过程异常痛苦。矿髓的能量如同温煦的阳光,与那冰冷蚀骨的幽绿侵蚀甫一接触,便如同水火相遇,爆发出更剧烈的冲突!灰绿色与淡白色在伤口处交织、消融、对抗,带来一阵阵仿佛要将手臂撕裂的剧痛!
陈默闷哼一声,额头青筋暴起,但他死死咬住牙关,维持着灵能的稳定输出,持续引导矿髓能量冲刷伤口。
索菲亚也强忍着剧痛,学着陈默的样子,用另一块较小的矿髓尝试治疗自己的肩伤。
马丁帮不上忙,只能焦急地在一旁警戒,同时照看李博士。
时间在痛苦中缓慢流逝。陈默手中的矿髓以肉眼可见的速度变得黯淡、灰白,最终化为一撮毫无能量的粉末。而他左臂伤口处的灰绿色,终于停止了蔓延,并且颜色稍微变淡了一些。那冰冷蚀骨的剧痛虽然依旧存在,但至少减轻了一两分,麻木感也有所消退。
有效!但代价巨大!一块鸽卵大小的矿髓,仅仅遏制了侵蚀,并未能清除!
索菲亚那边情况类似,一块矿髓耗尽,肩头侵蚀被勉强遏制,但远未清除。
两人对视一眼,都看到了对方眼中的凝重。他们总共只找到了四块矿髓,刚才用掉了两块较小的。剩下的两块,一块鸽卵大,一块拇指大。按照这个消耗速度,最多只能再遏制一次侵蚀爆发,或者进行不彻底的治疗,根本无法根除。

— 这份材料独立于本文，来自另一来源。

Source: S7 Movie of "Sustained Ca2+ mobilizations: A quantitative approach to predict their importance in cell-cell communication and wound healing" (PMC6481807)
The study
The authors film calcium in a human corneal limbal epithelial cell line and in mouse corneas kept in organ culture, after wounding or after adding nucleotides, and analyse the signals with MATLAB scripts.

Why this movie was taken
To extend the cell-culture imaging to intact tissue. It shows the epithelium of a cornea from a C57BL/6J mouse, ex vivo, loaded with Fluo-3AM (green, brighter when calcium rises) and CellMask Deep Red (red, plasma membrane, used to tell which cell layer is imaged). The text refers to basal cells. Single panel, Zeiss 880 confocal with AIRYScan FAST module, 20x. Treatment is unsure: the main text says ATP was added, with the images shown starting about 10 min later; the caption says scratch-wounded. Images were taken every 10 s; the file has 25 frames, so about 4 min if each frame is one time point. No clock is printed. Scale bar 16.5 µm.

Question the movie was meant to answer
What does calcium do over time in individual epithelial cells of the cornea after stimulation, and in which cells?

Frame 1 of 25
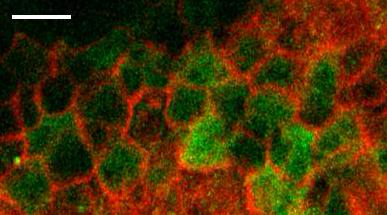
The corneal epithelium is a stratified barrier whose basal cells sit on the basement membrane, divide, and supply the layers above. CellMask outlines closely packed polygonal cells roughly 10–13 µm across, which fits the basal level or the wing cells just above it. The hazier membrane patches and the dark zone along one edge suggest that the optical plane crosses the curved tissue obliquely, although a wound margin can't be excluded.

In other work on corneal epithelium, injured cells release ATP, which acts on P2Y receptors to release calcium from internal stores and on P2X channels to let calcium in. In mouse corneal epithelial cultures, a P2Y blocker or emptied stores stopped a wound wave from spreading (PMC1563477). How cells pass it on is less settled: after laser damage to single cells, neither a gap-junction blocker nor ATP breakdown shortened the wave (PMC11023258). The movie asks which cells signal, and whether neighbours do so together, after either ATP or a scratch; the sources disagree on which.

The tissue is already heterogeneous. A few cells have strong Fluo-3 signal while cells directly touching them stay dim, so calcium is probably not equalised across neighbours. Fluo-3 is not ratiometric, however, so uneven dye loading or sectioning through dimmer nuclei could produce the same pattern. One frame can't separate a calcium rise from a steadily bright cell; only change within a cell over time will.

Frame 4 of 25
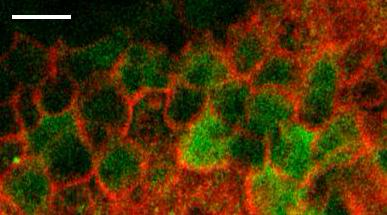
One epithelial cell is clearing calcium as the movie opens. The cell touching the upper left of the bright triangular cell loses about a third of its Fluo-3 signal within 30 s, most of it in the first 20 s, while CellMask inside and around it stays nearly constant. A shift of focus should have changed both dyes, so the likelier reading is the tail of a calcium rise that began before filming, with SERCA pumping calcium back into the ER and PMCA pumping it out. The cell directly above it fades too, by about a tenth, so the two may be recovering from the same event; without earlier frames that can't be tested.

The cell touching the upper right of the triangular cell does not change, and the triangular cell itself holds steady. These neighbours are therefore regulating calcium independently despite their contact.

No wave crosses the sheet. The brightest cells keep their high Fluo-3 signal and most dim cells touching them stay dim. A triggered IP3 spike typically rises and decays over seconds to tens of seconds, so their unchanging brightness fits sustained calcium, or simply heavier dye loading, better than a fresh spike.

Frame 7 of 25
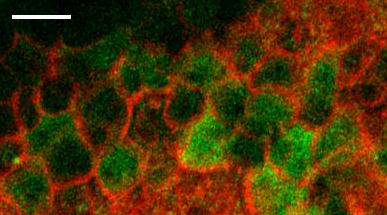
A single epithelial cell fires a small calcium transient. The rounded cell to the lower left of the triangular cell brightens by about a fifth within one 10 s interval, at frame 7, after sitting at a steady level since the start. Its whole cell body lights up, its CellMask outline does not change, and the cells around it do not follow. That combination points to a confined ER release or channel opening, with focal movement an unlikely cause.

A weaker change appears just above the dark cell that lies left of the triangular cell. Two touching profiles there, either two cells or two lobes of one, both gain about a fifth to a quarter in Fluo-3 signal by frame 6 and ease back slightly at frame 7. CellMask there is steady too, but the change is only a few times the frame-to-frame noise. If they are separate cells, this would be a hint of neighbours signalling together.

The cell at the triangular cell's upper left has not recovered its signal, as expected if its calcium has been cleared. No wave spreads, and the triangular cell and other bright cells remain high beside dim ones.

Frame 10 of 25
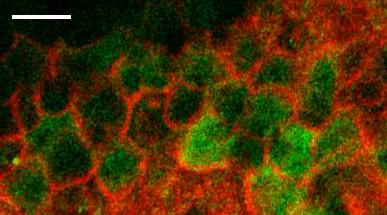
The rounded cell has already cleared its transient. Its Fluo-3 signal is still high at frame 8 and falls most of the way back by frame 9, leaving it only slightly above its starting level. A rise within 10 s and a fall about 20 s later fit a brief release or entry followed by pumping, and its steady CellMask rim argues against a focal artefact.

The two touching profiles above the dark cell rise a second time, together, at frame 9, then drop together by frame 10. Such paired, two-humped changes could be a weak oscillation shared by neighbours, or by two lobes of one cell; the signal is too small to be sure.

None of this travels across the sheet. The triangular cell and the bright cells to its right keep a strong Fluo-3 signal while the dim cells touching them stay dim, and the upper-left neighbour remains at its cleared level. With no sequential rise, neither gap-junction spread nor a travelling ATP signal is evident in this window. Weak coupling, or an earlier response that had already finished, could explain this.

The membrane-rich patch inside the dark cell left of the triangular cell persists. It is probably internalised CellMask or a membrane fold, and it carries no clear Fluo-3 signal of its own.

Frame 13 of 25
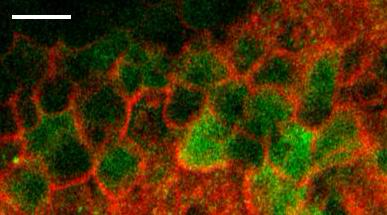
The epithelium is quiet, about two minutes into the movie if frames are 10 s apart: no cell shows a clear spike or oscillation over this half-minute. The triangular cell keeps a strong, flat Fluo-3 signal and its dim neighbours stay dim. If it is truly calcium-high, it is probably on a plateau, where entry (for example through store-operated or P2X channels) balances pumping. Heavier dye loading would look the same.

The brightest cell to its right behaves a little differently. Its Fluo-3 signal has crept up by about a fifth since the first frame while CellMask inside it has hardly changed. A slow net calcium gain could do this; so could a nucleus or overlapping cell gradually leaving the section.

The elongated cell to the upper right of that brightest cell stays dimmer at its lower end throughout. Free calcium should even out across a cell this size within seconds, so this lasting gradient more likely reflects the nucleus, uneven dye or an oblique section than a local calcium signal. Small dark cells beside it change outline without gaining Fluo-3 signal, which suggests slight tissue or focal movement rather than signalling.

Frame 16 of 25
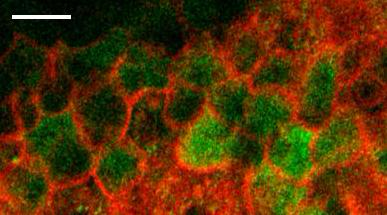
The epithelium still holds its cell-by-cell Fluo-3 pattern, with no spike, oscillation or spreading wave over about another 30 s. The triangular cell and the brightest cell to its right stay high beside persistently dim neighbours. A brief response in one cell could fall between 10 s samples, but a slow wave crossing several cells should have been caught.

The section through the tissue begins to shift. From frame 14 CellMask rises across most of the field, by about a seventh in this interval, while mean Fluo-3 hardly moves, so the optical plane is entering a more membrane-rich level. In the cell at the lower left corner, the Fluo-3 area contracts toward one side as CellMask haze covers the rest, and the small cell near the upper margin becomes hazier in the same way. The dark lower part of the large left cell gains some Fluo-3 and CellMask together, which fits a nucleus or neighbouring body leaving the plane better than a calcium rise.

The cell right of the brightest one loses its crisp inner membrane loop, probably a fold or an overlapping neighbour's edge, while a small dark cell farther right gains a clearer ring. These changes fit focal drift or slight tissue relaxation better than calcium clearance or active migration.

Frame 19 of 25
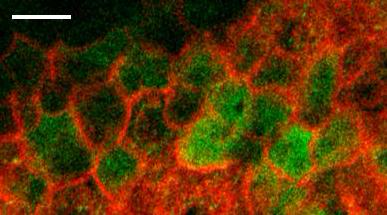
One epithelial cell now shows the strongest calcium rise of the movie so far, far larger than the rounded cell's at frame 7. The cell touching the upper right of the triangular cell stays dim through frame 18, then its Fluo-3 signal nearly doubles at frame 19, so the rise takes no more than about 10 s. It had been flat since the first frame, about three minutes. Uneven dye loading can't explain so fast a change. Focal drift can't readily do so either, because CellMask inside the cell does not jump and its neighbours' signals barely change.

The speed fits IP3-driven ER release, though calcium entry through P2X channels could look the same. Locally released ATP or a messenger passed through gap junctions may have triggered it; a spontaneous release is also possible. The triangular cell was bright long beforehand without a fresh rise, so contact with it alone does not explain the timing. A small dark spot inside the responder, present before the rise and only 2–3 µm across, stays unfilled; it is probably a vacuole or other dye-excluding structure.

No neighbour has joined yet. The next frames should show whether the rise decays, repeats or spreads.

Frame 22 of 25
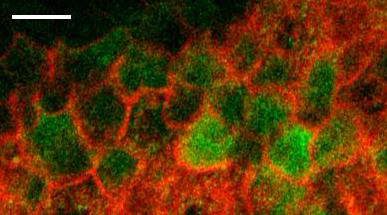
The responding cell is now clearing its calcium. Its Fluo-3 signal is highest at frame 19, keeps well over half of its rise through frame 21, and by frame 22 is close to its earlier dim level. The rise took no more than 10 s and the decay about 30 s, most of the loss falling in the first and last 10 s. That shape suggests a brief ER release or channel opening that shut off, with SERCA and PMCA then pumping calcium away. The slower middle stretch may mean that release or entry continued for a while against the pumps. CellMask inside the cell barely changes over the fall, so focus is not the main cause.

The dark spot loses contrast as the signal around it fades, as expected for a structure that excludes the dye.

This cell was not the one that faded at the start: that was the triangular cell's upper-left neighbour, which stays dim now. The responder therefore shows one spike and no evidence of repeated firing.

No neighbour shows a comparable rise, so the transient stays in one cell. The triangular cell and the brightest cell remain high without a fresh spike, so they are either on a calcium plateau or more heavily loaded with dye.

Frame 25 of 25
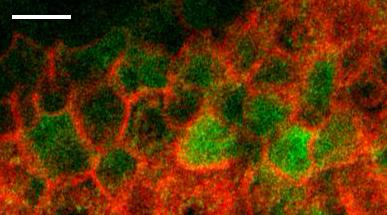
The epithelium ends the movie without further signalling. The cell that spiked at frame 19 stays dim, so its calcium has been cleared and not released again, and no neighbour follows with a clear delayed rise. Half a minute is too short to test for a repeat: in wounded corneal epithelial cultures the later activity recurs about every 5 min (PMC10778404).

The large cell at the left keeps stronger Fluo-3 signal along its upper left side, but its lower right part has filled in since frame 1 as CellMask rose there too. A nucleus or oblique section explains that better than a lasting calcium gradient. CellMask is now about a third brighter across the field than at the start, and membranes left of the triangular cell blur, so the plane has drifted.

Overall, about four minutes show one strong cell-restricted transient, one small one in the rounded cell, a weak paired rise, an early fade and no wave. In other work a wound wave returns to baseline within about five minutes and gives way to scattered activity in small groups of cells (PMC10778404). If stimulation came some 10 min earlier, this movie could be that later phase; receptor desensitisation or ATP breakdown could also leave only sporadic signals. Without a pre-stimulus baseline, none of these events can be tied to ATP or a scratch, and the steadily bright cells remain ambiguous.

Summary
The corneal epithelium is a layered barrier. In other work, ATP from damaged cells drives calcium release from internal stores through P2Y receptors and calcium entry through P2X channels; whether gap junctions help pass the signal on is disputed (PMC1563477, PMC11023258). Here, a mosaic of strongly fluorescent cells touching dim ones lasted from frame 1 (0 s) to frame 25 (240 s), and single cells signalled within it. The triangular cell's upper-left neighbour faded over frames 1–4, consistent with clearance. The rounded cell to the lower left brightened by about a fifth at frame 7 (60 s) and was nearly back by frame 9. Two touching profiles farther up rose weakly together over frames 5–9. The strongest event came last: the cell at the triangular cell's upper right nearly doubled its Fluo-3 signal between frames 18 and 19 (170–180 s), then returned close to its dim level by frame 22 (210 s). No wave followed.

From frame 14, focal drift through the curved tissue probably explains most other changes, including the rise in CellMask and the haze replacing Fluo-3 in lower cells.

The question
The movie answers it partly. Over about four minutes most cells showed no clear calcium event. One gave a strong brief transient (frames 18–22), one a small one (frames 6–9), two touching profiles a weak paired rise (frames 5–9), and one faded early (frames 1–4). They signalled at different times, with no sequential spread. The cells lie in a basal or wing layer, judged from size and packing, but one oblique plane without nuclear or layer markers can't say which; in wounded mouse eyes both layers signal while apical cells do not (PMC10778404). With no pre-stimulus frames, and the sources disagreeing on ATP or scratch, the movie can't show what caused the events or how cells first responded.

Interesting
1. The strong transient stayed in one cell despite contact with several neighbours, and the smaller one did too. Coupling may be weak, or the neighbours refractory. In cultures an ordered wound wave gives way within minutes to activity in small groups of cells (PMC10778404), so this may be that later phase. Confidence is high that each was isolated in this plane, low on why. Fast volume imaging with a gap-junction blocker, and separately apyrase or P2 antagonists, would test this.

2. Steadily bright cells sit beside dim ones. They could be on a calcium plateau, stressed, or more heavily loaded with dye; I can't choose. A ratiometric or genetically encoded sensor, a viability dye, and calcium removal followed by ionomycin calibration would separate these.

3. Two bright cells gain signal slowly (frames 1 to 25). In the large left cell, the dark lower right part fills as CellMask rises there, so a nucleus or overlapping cell leaving the plane is most likely. The brightest cell climbs by about a third, and about half of that comes before CellMask begins to rise, so a slow calcium gain is possible there. Confidence is moderate for the first, low for the second. Nuclear staining with repeated z-stacks would decide.

“不能全部用完……必须留作应急。”陈默声音沙哑,“暂时遏制住就好……等找到更多资源,或者……‘海渊之泪’恢复更多力量。”
索菲亚点头同意。当务之急是稳定伤势,恢复行动力。他们不能将所有希望寄托在这几块矿髓上。
两人忍着依旧剧烈的疼痛,将剩下的两块矿髓小心收好。在“海渊之泪”持续的生命能量滋养下,伤口的恶化趋势被暂时控制住,但状态依旧极其糟糕,战力大打折扣。
浮岛在虚空中漫无目的地漂流。休息了片刻,恢复了一些体力(主要是马丁),陈默再次开始尝试感知周围环境,寻找方向。
源核在吸收了部分矿髓能量后,活性有所增强,对虚空物质的“解析”和“共鸣”能力似乎也提升了一丝。他静下心来,将心神沉入源核,以其为媒介,去更细致地感知这片虚无。
这一次,他不再仅仅关注那些暗淡的光点和尘埃“流”。他尝试去“倾听”虚空本身,去感知那更深层次的、构成这个夹缝维度的“基底”或“脉络”。
起初,依旧是死寂和虚无。
但当他将源核的感知频率调整到一种极其缓慢、近乎停滞的状态,并融入了一丝从矿髓中汲取到的“宁静平和”的意念后,奇异的景象开始在他“心”中浮现。
那并非视觉画面,而是一种更加抽象的“感知图景”。
在他的感知中,这片无尽的灰色虚空,仿佛一张无边无际的、近乎平坦的“薄纱”。薄纱本身并非完全均匀,而是有着极其细微、如同水波般的“皱褶”和“起伏”。那些漂浮的尘埃、浮岛、暗礁,就如同落在薄纱上的“杂质”或“节点”,其质量、属性、能量残留,会对周围的“薄纱”产生极其微弱的影响,形成几乎无法察觉的“凹陷”或“涟漪”。
而那些暗淡的各色光点,则像是镶嵌在薄纱上的、散发着不同波长“辐射”的微小“星辰”。有些光点相对稳定,有些则明灭不定,有些彼此间似乎存在着极其微弱的“引力”或“斥力”联系。